● Description of the task
Beginning at the top of the entries below, retype each line exactly until the line containing "Frame 11, 00:20" has been written out; include no pictures and no later lines.

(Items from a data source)

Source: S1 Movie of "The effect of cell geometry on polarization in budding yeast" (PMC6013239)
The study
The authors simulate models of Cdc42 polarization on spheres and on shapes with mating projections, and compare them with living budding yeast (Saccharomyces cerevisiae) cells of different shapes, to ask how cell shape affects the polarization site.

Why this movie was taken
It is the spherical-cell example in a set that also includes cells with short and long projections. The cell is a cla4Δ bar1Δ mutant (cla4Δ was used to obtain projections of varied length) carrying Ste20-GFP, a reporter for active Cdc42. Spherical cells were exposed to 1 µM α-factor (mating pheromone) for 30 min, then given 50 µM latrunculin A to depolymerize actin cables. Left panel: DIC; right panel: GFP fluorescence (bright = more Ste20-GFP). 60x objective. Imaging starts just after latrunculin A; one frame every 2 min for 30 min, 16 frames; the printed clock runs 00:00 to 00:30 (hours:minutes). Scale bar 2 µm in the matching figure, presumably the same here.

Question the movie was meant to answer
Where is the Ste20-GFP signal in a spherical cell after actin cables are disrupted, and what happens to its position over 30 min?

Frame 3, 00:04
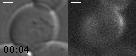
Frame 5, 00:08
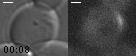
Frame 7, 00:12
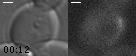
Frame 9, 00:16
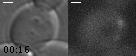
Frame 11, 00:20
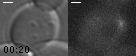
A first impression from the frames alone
The patch sits inside the outline while fading and moves outward during recovery, hinting at an excursion off the cell's equator. Seen, by eye: between 00:00 and 00:08 the bright band moves slightly inward while the flank outline moves slightly outward. It stays set back through about 00:16, then moves outward by roughly half a micrometre by 00:30, as the signal strengthens. The notes measured sliding along the flank, not this radial component. Inference: a patch on a sphere that slides above or below the imaged equator would appear both inset and dimmer, then return outward and brighten. 'Staying in place' may therefore partly hide wandering along the optical axis, which would change the answer to the movie's question. Alternatives are residual outward growth, cell rotation, or a registration offset between the panels.

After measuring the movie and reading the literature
Patch inset is real but separate from fading
In the one round cell filmed, the bright polarity patch ends up further inside the cell outline, but this happens mostly before it fades and is hardly undone as it recovers, so it is not good evidence that the patch left the imaged plane and came back.

Depth was not recorded in this movie, so the proposed trip of the patch off the equator cannot be tested directly. What can be tested is whether inset and brightness change together, in one of one spherical cell. Mostly they do not.

The setback itself is seen. Three measures put the patch about 1.6-2.5 px further inside the DIC outline after the first 8 min. It then stays there. As the signal recovers, the patch moves out 2.1-2.3 px, but the flank moves out about 1.75 px with it, so little inset is regained. Most of the inset arises while contrast is nearly flat; contrast then falls from 57 to 26 and returns to 64 with inset at 6.3-6.9 px. Injected shifts were recovered almost exactly. Compared with Fig 7B, the outward motion is about 0.23 um, half the first estimate.

Some numbers point the other way. Over all frames inset and contrast correlate negatively (rho -0.67), and frames 7-9 are up to 0.45 px more inset than the frames around them. In S2 a fading tip also looks progressively inset, although there the signal becomes too faint to locate.

The early setback is probably mostly instrumental: the far side of the cell also shifts in DIC and the flank band thickens. Panel offset is not proved, and the patch arc shortens at the same time, so some real change is likely.

The fade looks like real loss and regain of Ste20-GFP. Radial width is the same at the dimmest frame as before the fade, whereas an optical model of a small cap tilted enough to give that dimming predicts nearly double width and 0.7-1.8 px more inset. The integrated signal also falls and recovers, but the model shows this does not separate loss from tilt. S3 gives only measure-dependent support.

The model also shows that inset is a weak detector: a modest excursion, under about 1 um, barely changes it. Such a movement on top of a real fade remains possible (about 25%; 12% that it matters as a finding). Z-stack tracking, as in PMC9027094, would decide.

The source compares caps at 0 and 30 min and reports no inset, fade or depth (Fig 7). The excursion reading is not supported. What is left is a caution: in this cell, called stable, the patch also moved about 17 degrees along the flank, and stability was judged without depth.

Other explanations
R1. Excursion off the equator and back as main cause of inset and dimming, about 8%. FOR: negative inset-contrast correlation (rho -0.67 over all frames); +0.2-0.45 px inset in frames 7-9, within the model range for frames 8-9. AGAINST: most inset came before dimming; it did not reverse. With a small cap (20 degrees half-angle, near the measured 24-39 degree arc), dimming to about 0.45 should add about 0.7-1.8 px and nearly double radial width; frame 10 shows about -0.1 px and no widening, frames 8-9 at most about 12% wider than frame 16.
R2. Modest excursion (under about 1 um) added to a real fade, about 25%. The model changes inset by under about 0.5 px up to 20 degrees tilt for small caps and 30 degrees for larger ones, so this is not excluded.
R3. Focus or stage drift as cause of the fade, about 10%. DIC sharpness is steady in frames 6-16 (23.6-27.1), but DIC and GFP focus need not match.
R4. Cell rotation: patch angle changes about 17 degrees (-21 to -5); not separable from sliding along the cortex.
R5. Real inward movement of the early patch, about 1 px (0.1 um): not separable from drift.

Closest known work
Nearest: PMC9027094 (opened), which tracks mating-yeast polarity sites as 3D centroids from 15-slice z-stacks every 2 min. Same organism and cadence; differs in Spa2 marker, partner cells, and no LatA in the passages read. It supplies the measurement missing here.
PMC5106388 (opened): LatA disperses an active-Cdc42 reporter from fission yeast tips through Sty1; its authors see no direct budding yeast counterpart.
PMC8315557 (opened): simulated cluster mobility.
PMC2440520 (opened): first steps of polarized growth under LatA on exit from quiescence, over hours.
Left as new: nothing established; only a caution about single-plane scoring.

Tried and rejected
GFP body registration: too noisy. Integrated excess as a defocus test: not decisive. Outline registration near contacts (-50, 40-80 degrees): jumps of 2-4 px in the early interval, not used. S3 as support for fade and recovery: measure-dependent. Tip maximum goes 59, 37 (frame 4), 76 (frame 12), but the axis measure goes 38, 16 (frame 7), 30 (frame 11), 16 (frame 15), so I no longer lean on it; S3 DIC sharpness is steady. S2 tip: inset rises as it fades (rho -0.90), which looks like the first reader's pattern, but from frame 7 the peak is only 2-25 units above the cytoplasm and the site is moving elsewhere, so the maximum drifts inward. This is also a warning that faint patches can look inset. S2 outline moves several px on the new-site axis (drift not separated).

● Answer to this task
Source: S1 Movie of "The effect of cell geometry on polarization in budding yeast" (PMC6013239)
The study
The authors simulate models of Cdc42 polarization on spheres and on shapes with mating projections, and compare them with living budding yeast (Saccharomyces cerevisiae) cells of different shapes, to ask how cell shape affects the polarization site.

Why this movie was taken
It is the spherical-cell example in a set that also includes cells with short and long projections. The cell is a cla4Δ bar1Δ mutant (cla4Δ was used to obtain projections of varied length) carrying Ste20-GFP, a reporter for active Cdc42. Spherical cells were exposed to 1 µM α-factor (mating pheromone) for 30 min, then given 50 µM latrunculin A to depolymerize actin cables. Left panel: DIC; right panel: GFP fluorescence (bright = more Ste20-GFP). 60x objective. Imaging starts just after latrunculin A; one frame every 2 min for 30 min, 16 frames; the printed clock runs 00:00 to 00:30 (hours:minutes). Scale bar 2 µm in the matching figure, presumably the same here.

Question the movie was meant to answer
Where is the Ste20-GFP signal in a spherical cell after actin cables are disrupted, and what happens to its position over 30 min?

Frame 3, 00:04
Frame 5, 00:08
Frame 7, 00:12
Frame 9, 00:16
Frame 11, 00:20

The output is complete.